Linsanity’s Economic Power

Knicks point guard Jeremy Lin’s star keeps glowing outside basketball court

March 20, 2012

The Linsanity  –  the excitement over the unheralded Lin – started in February 2012 when Lin unexpectedly led a winning streak by New York Knicks while being promoted to the starting lineup. The Linsanity influence resonates beyond basketball court. It penetrates stock market, sales, and marketing. 

Linsanity: New York Knick's Jeremy Lin
Jeremy Lin is a Harvard-educated, undrafted point guard for the New York Knicks who seemingly emerged from nowhere to become an international phenomenon. He became a fan favorite in early 2012 after scoring at least 20 points in five straight games, all of them Knicks victories. He is also the first N.B.A. player to have at least 20 points and 7 assists in each of his first four starts. New York Knicks had a 7–0 record after Lin started receiving major playing time, 6–0 with him starting.

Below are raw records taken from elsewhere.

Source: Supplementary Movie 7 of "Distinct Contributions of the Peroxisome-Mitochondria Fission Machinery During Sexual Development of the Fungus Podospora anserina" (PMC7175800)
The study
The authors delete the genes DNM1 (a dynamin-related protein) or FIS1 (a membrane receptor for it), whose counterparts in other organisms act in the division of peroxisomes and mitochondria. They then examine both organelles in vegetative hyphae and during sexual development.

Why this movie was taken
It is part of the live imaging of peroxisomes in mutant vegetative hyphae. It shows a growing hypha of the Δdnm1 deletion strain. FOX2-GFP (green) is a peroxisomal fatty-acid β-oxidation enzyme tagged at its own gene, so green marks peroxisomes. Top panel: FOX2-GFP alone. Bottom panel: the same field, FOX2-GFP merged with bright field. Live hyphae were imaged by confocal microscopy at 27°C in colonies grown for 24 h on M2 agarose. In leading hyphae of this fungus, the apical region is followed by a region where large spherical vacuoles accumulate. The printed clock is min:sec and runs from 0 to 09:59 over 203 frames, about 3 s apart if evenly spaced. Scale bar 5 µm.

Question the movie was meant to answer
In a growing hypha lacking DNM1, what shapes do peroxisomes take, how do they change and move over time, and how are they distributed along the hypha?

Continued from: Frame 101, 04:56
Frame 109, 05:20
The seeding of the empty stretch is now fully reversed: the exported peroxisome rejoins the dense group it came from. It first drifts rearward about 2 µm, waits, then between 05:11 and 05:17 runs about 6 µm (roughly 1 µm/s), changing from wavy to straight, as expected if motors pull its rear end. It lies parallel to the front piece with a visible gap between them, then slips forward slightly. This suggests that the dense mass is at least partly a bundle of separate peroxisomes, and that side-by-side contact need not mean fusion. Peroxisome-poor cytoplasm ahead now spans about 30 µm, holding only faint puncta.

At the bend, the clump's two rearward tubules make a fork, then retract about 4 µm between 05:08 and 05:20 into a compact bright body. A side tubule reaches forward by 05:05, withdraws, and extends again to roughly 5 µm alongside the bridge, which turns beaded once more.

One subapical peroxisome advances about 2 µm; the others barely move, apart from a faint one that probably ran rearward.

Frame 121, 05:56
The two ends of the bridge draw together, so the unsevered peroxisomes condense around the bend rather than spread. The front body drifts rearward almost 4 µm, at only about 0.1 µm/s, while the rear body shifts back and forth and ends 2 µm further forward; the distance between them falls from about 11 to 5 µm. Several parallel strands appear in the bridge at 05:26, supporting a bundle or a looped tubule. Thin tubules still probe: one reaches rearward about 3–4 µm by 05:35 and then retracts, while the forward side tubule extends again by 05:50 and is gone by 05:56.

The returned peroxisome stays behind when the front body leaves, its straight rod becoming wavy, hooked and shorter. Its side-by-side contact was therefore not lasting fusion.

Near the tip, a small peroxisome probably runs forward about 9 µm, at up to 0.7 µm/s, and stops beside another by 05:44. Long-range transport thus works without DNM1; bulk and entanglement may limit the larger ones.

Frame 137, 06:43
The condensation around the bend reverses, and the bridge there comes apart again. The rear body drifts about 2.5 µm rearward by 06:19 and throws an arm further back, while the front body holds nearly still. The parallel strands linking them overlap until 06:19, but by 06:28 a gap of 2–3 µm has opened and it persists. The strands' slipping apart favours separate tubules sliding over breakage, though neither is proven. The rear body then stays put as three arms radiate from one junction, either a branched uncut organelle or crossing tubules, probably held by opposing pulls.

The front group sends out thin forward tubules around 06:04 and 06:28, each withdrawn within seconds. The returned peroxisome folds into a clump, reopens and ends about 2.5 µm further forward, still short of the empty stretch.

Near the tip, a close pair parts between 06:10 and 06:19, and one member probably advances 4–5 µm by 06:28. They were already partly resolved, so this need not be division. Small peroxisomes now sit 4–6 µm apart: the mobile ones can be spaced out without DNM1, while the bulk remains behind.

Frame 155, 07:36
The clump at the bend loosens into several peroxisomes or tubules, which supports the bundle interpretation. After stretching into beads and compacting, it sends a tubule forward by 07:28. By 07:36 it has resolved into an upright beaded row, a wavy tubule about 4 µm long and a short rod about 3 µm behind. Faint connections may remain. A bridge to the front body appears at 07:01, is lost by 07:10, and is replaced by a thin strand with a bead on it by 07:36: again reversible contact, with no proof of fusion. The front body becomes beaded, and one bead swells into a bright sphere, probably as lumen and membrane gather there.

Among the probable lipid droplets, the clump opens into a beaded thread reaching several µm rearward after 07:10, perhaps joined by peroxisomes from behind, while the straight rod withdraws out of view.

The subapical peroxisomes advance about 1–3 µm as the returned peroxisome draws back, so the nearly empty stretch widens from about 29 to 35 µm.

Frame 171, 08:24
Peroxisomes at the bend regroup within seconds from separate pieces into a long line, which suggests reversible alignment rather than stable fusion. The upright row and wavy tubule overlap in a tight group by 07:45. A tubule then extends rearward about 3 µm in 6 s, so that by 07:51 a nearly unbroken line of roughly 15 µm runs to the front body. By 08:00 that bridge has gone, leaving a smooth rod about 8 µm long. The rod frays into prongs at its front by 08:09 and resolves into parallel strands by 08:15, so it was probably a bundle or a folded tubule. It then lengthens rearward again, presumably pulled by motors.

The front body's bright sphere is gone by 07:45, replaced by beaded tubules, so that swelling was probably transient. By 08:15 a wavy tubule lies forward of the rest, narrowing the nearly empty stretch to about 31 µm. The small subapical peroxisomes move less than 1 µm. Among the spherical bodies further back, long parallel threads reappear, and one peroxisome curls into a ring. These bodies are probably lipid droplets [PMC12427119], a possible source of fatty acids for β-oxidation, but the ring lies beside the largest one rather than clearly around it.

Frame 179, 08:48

Since Linsanity breakout game through Friday, Madison Square Garden Co., parent of the Knicks, had seen its shares advance 13% since early February, compared with a 4.4% increase of the S&P over the same period.

Since Feb. 4 breakout game, sales at online Knicks-linked stores — which carry about 50 Lin-related items — have surged forty fold, while sales at the arena are up 70%, according to management, with Lin-related gear accounting for about half of online sales and about a third of in-arena sales.

Lin’s jersey has been the league’s top seller for well over a month, catapulting sales of Knicks team gear to the top spot. The Knicks held a 39% peak market share of the $3 billion National Basketball Association (NBA) merchandise market in the week ended Feb. 25, when Lin merchandise reached stores nationwide. Though demand has slowed since then, the Knicks are still No. 1, at about 26.5% of the market.

Riding Linsanity wave, on Monday, March 19, car company Volvo signed Lin to a global brand endorsement contract, with a focus on China, the U.S. and Chinese-language markets in Asia.

On Wednesday, March 14, the Knicks signed a marketing partnership deal with Taiwan-based PC maker Acer, the second Taiwanese company to partner with the Knicks in the past month. As part of the contract, Acer will place advertisements near the Knicks’ bench.

In late February, the New York Knicks and Taiwan-based tire company Maxxis International agreed on a marketing sponsorship, the Knicks’ first to capitalize the global success of point-guard Jeremy Lin. The partnership, which will run through the rest of this National Basketball Association season, allows Maxxis to advertise through courtside signs and advertisements on the scoreboard.

Nike's short-term investment in Jeremy Lin is ready to pay some long-term dividends. Like a futures bet on a Wall Street stock, the athletic giant had the foresight to sign Lin to a minor deal when he entered the NBA in 2010. Nike extended its endorsement pact with Lin in late February to stop him from being stolen by rival athletic sponsors. Nike then launched “Linsanity” T-shirts for sale at its own stores and at Foot Locker Inc. locations. Nike hopes to double its sales in China to $4 billion annually by 2015.

At the time this article is published, New York Knicks just made it four straight easy victories by beating the Toronto Raptors 106-87 on Tuesday night with Lin scored 18 points, behind Amare Stoudemire with 22 points.